_PROBLEM DESCRIPTION_
Your answer must be a single number: the count of lines in the records below that include the string "differentiation".

BEGIN DATA TO USE

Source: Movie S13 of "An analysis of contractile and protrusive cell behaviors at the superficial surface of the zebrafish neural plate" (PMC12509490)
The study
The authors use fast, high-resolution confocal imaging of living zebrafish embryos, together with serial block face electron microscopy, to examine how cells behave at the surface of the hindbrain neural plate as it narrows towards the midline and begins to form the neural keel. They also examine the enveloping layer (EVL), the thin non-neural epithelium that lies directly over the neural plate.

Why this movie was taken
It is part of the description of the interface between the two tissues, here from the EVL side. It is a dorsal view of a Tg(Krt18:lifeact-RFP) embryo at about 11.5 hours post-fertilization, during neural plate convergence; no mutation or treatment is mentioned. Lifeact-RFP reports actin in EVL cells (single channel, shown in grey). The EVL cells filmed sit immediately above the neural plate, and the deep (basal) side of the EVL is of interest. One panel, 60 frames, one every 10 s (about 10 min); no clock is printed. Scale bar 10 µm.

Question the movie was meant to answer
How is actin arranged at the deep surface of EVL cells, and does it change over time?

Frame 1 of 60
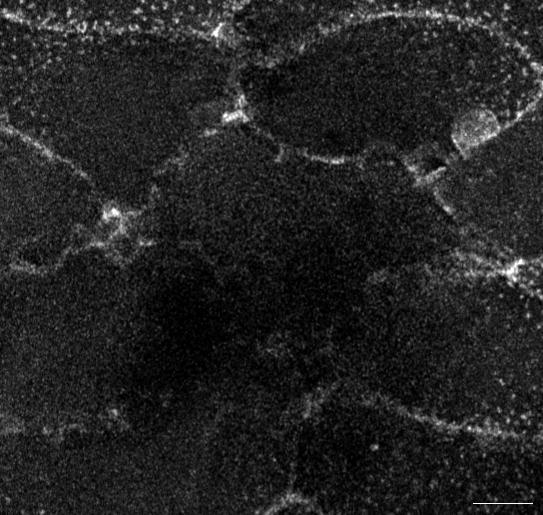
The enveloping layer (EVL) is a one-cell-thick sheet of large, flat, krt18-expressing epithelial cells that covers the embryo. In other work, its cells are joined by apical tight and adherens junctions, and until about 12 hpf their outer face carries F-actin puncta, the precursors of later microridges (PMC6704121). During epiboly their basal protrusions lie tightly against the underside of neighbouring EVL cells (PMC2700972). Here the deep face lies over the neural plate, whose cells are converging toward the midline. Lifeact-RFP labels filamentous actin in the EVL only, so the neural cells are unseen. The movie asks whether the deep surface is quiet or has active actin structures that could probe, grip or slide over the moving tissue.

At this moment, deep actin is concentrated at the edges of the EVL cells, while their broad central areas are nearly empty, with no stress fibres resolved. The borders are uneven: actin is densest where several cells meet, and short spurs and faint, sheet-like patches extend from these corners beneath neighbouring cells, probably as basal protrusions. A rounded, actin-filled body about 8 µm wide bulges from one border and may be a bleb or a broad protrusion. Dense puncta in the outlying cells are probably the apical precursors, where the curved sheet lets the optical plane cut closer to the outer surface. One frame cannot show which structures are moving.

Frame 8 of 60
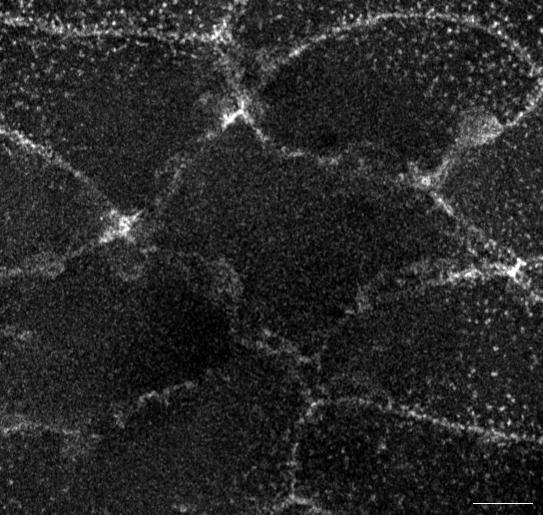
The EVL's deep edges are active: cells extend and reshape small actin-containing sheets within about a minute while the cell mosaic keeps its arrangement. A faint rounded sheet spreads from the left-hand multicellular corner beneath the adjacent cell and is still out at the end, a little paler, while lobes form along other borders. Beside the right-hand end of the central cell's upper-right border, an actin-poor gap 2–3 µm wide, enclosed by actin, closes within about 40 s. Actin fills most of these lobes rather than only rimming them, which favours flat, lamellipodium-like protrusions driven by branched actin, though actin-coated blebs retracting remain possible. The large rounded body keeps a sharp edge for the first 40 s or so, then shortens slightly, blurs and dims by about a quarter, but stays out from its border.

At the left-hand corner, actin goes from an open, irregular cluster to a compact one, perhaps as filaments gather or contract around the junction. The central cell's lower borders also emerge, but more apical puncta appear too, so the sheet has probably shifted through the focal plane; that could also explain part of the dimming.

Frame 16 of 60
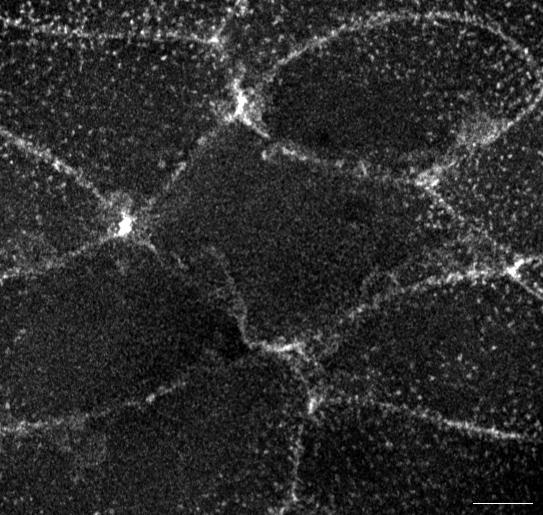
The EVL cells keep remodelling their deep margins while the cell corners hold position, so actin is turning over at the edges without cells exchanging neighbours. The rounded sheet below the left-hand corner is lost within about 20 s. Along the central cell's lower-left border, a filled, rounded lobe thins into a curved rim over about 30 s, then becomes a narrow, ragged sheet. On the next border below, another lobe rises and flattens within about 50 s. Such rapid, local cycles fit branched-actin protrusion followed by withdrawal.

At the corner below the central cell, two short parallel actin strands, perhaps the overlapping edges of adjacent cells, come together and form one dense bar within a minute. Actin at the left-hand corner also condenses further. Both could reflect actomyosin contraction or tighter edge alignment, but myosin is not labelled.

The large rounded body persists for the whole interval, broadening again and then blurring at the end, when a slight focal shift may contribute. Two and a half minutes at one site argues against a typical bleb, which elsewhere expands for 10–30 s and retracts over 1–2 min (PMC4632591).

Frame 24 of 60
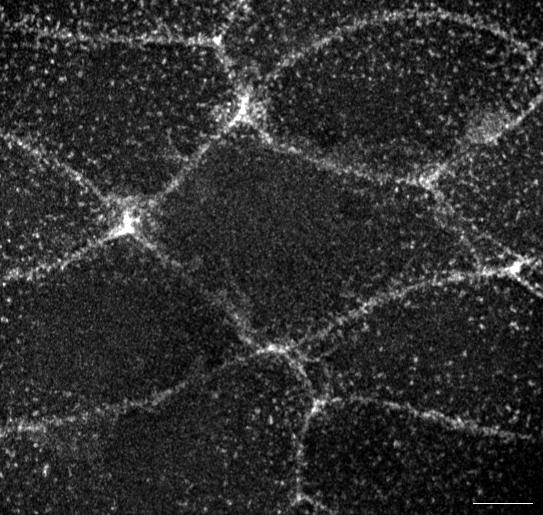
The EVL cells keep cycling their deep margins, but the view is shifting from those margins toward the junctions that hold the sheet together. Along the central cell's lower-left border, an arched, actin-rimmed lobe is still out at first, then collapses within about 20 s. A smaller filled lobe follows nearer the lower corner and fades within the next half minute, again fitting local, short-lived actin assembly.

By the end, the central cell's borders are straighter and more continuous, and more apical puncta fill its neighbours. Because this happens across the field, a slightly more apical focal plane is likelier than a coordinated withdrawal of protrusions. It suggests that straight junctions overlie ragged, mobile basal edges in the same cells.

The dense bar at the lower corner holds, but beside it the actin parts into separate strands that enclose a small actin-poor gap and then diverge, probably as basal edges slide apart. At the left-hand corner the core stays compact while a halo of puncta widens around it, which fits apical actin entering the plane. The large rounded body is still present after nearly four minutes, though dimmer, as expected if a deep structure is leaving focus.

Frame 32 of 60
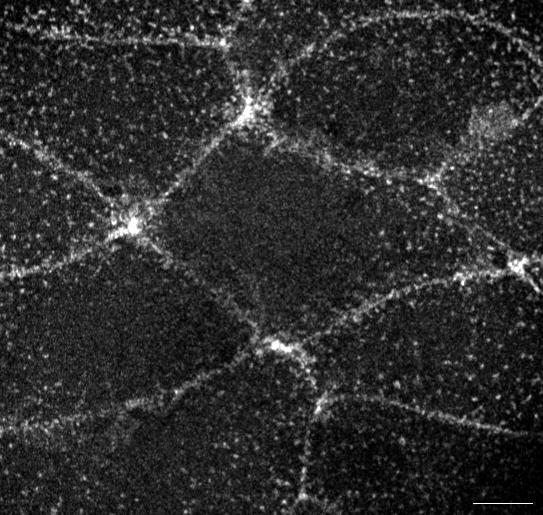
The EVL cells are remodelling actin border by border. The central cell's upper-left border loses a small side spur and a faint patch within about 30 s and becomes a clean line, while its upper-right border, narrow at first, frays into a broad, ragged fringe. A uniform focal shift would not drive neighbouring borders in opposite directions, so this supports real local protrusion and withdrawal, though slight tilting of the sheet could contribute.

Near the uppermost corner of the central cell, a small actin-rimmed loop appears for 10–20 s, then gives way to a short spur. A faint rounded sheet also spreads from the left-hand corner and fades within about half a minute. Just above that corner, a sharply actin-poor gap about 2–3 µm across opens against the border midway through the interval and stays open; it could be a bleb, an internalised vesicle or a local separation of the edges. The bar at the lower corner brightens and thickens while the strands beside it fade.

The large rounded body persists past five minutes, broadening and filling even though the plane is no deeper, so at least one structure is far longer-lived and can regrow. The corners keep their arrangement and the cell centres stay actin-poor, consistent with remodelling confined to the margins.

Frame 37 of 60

END DATA TO USE
BEGIN DATA TO USE

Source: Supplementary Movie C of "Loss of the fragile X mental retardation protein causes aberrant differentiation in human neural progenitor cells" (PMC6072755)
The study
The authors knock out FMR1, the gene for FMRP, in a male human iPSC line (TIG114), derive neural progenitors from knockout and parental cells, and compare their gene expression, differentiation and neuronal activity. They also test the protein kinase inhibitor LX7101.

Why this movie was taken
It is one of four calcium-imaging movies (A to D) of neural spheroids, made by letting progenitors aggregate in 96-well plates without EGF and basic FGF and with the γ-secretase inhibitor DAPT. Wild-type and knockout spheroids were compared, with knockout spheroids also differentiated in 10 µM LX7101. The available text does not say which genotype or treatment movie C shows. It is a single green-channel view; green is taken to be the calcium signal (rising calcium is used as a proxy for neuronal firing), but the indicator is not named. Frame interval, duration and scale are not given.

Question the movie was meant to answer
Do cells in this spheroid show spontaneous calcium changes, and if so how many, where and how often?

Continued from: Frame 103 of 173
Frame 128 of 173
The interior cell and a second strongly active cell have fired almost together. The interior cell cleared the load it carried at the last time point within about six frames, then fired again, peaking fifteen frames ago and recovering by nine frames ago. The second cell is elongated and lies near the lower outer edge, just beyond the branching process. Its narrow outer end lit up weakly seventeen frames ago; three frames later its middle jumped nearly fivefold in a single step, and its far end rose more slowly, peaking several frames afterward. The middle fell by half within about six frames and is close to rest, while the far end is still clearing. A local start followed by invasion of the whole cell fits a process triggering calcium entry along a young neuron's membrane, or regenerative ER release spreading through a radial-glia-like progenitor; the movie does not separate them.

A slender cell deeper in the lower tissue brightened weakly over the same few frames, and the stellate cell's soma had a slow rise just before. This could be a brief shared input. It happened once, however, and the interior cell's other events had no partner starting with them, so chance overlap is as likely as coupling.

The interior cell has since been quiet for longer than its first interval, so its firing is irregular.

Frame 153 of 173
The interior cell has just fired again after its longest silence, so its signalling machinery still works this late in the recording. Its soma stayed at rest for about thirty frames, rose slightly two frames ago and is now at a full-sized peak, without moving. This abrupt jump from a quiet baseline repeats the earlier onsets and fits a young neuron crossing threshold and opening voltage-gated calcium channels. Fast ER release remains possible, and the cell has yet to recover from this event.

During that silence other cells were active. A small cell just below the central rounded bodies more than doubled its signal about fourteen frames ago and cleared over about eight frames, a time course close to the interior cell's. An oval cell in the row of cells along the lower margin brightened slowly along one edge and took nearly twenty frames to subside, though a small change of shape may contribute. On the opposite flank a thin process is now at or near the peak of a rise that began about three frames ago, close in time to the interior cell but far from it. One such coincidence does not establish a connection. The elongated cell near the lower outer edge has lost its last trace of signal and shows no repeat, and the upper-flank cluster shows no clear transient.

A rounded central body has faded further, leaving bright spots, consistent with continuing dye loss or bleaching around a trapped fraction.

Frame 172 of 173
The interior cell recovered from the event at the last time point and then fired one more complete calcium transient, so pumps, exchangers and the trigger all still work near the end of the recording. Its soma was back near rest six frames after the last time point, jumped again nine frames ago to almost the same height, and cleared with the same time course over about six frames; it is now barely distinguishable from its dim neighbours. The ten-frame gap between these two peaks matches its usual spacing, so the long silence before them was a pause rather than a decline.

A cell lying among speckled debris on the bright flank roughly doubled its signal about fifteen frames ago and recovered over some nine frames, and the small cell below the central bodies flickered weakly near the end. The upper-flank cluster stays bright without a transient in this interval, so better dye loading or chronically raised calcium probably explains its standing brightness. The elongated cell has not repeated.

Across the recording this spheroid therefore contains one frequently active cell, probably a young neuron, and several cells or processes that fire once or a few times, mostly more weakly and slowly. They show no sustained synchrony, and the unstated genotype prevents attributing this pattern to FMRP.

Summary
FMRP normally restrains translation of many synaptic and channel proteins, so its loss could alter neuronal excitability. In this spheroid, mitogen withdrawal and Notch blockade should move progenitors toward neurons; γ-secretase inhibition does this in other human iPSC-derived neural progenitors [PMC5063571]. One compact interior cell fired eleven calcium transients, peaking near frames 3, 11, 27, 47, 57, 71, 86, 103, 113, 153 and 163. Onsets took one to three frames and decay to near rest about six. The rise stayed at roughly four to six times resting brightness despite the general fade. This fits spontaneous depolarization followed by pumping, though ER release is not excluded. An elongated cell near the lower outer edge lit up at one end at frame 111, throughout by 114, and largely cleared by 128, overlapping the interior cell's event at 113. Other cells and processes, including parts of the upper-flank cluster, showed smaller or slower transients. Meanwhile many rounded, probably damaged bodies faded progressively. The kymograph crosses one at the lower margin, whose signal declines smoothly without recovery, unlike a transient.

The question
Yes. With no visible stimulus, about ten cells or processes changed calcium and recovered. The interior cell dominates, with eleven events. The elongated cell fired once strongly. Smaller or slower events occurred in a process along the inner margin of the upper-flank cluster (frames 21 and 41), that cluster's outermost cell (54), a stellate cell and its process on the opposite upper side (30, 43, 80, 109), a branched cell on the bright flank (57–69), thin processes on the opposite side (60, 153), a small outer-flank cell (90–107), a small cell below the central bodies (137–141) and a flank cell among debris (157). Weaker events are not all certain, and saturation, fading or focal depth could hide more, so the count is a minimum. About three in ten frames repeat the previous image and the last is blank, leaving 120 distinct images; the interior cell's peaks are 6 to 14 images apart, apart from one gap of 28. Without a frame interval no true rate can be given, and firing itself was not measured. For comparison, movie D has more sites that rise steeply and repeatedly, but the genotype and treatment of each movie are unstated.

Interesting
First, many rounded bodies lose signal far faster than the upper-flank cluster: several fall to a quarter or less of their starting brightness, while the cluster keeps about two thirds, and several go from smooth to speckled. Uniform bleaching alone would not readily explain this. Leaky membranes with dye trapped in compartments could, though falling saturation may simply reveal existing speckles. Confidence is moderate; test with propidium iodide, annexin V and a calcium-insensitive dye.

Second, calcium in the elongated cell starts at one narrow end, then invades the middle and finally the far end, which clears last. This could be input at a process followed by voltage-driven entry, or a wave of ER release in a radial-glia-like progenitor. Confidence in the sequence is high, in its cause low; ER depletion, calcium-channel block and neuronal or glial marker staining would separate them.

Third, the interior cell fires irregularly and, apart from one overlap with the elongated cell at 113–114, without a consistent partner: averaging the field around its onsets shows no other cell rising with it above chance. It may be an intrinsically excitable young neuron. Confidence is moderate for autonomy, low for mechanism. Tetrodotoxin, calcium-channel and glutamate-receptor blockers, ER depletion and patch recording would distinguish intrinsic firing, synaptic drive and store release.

END DATA TO USE

_TASK RESPONSE_
2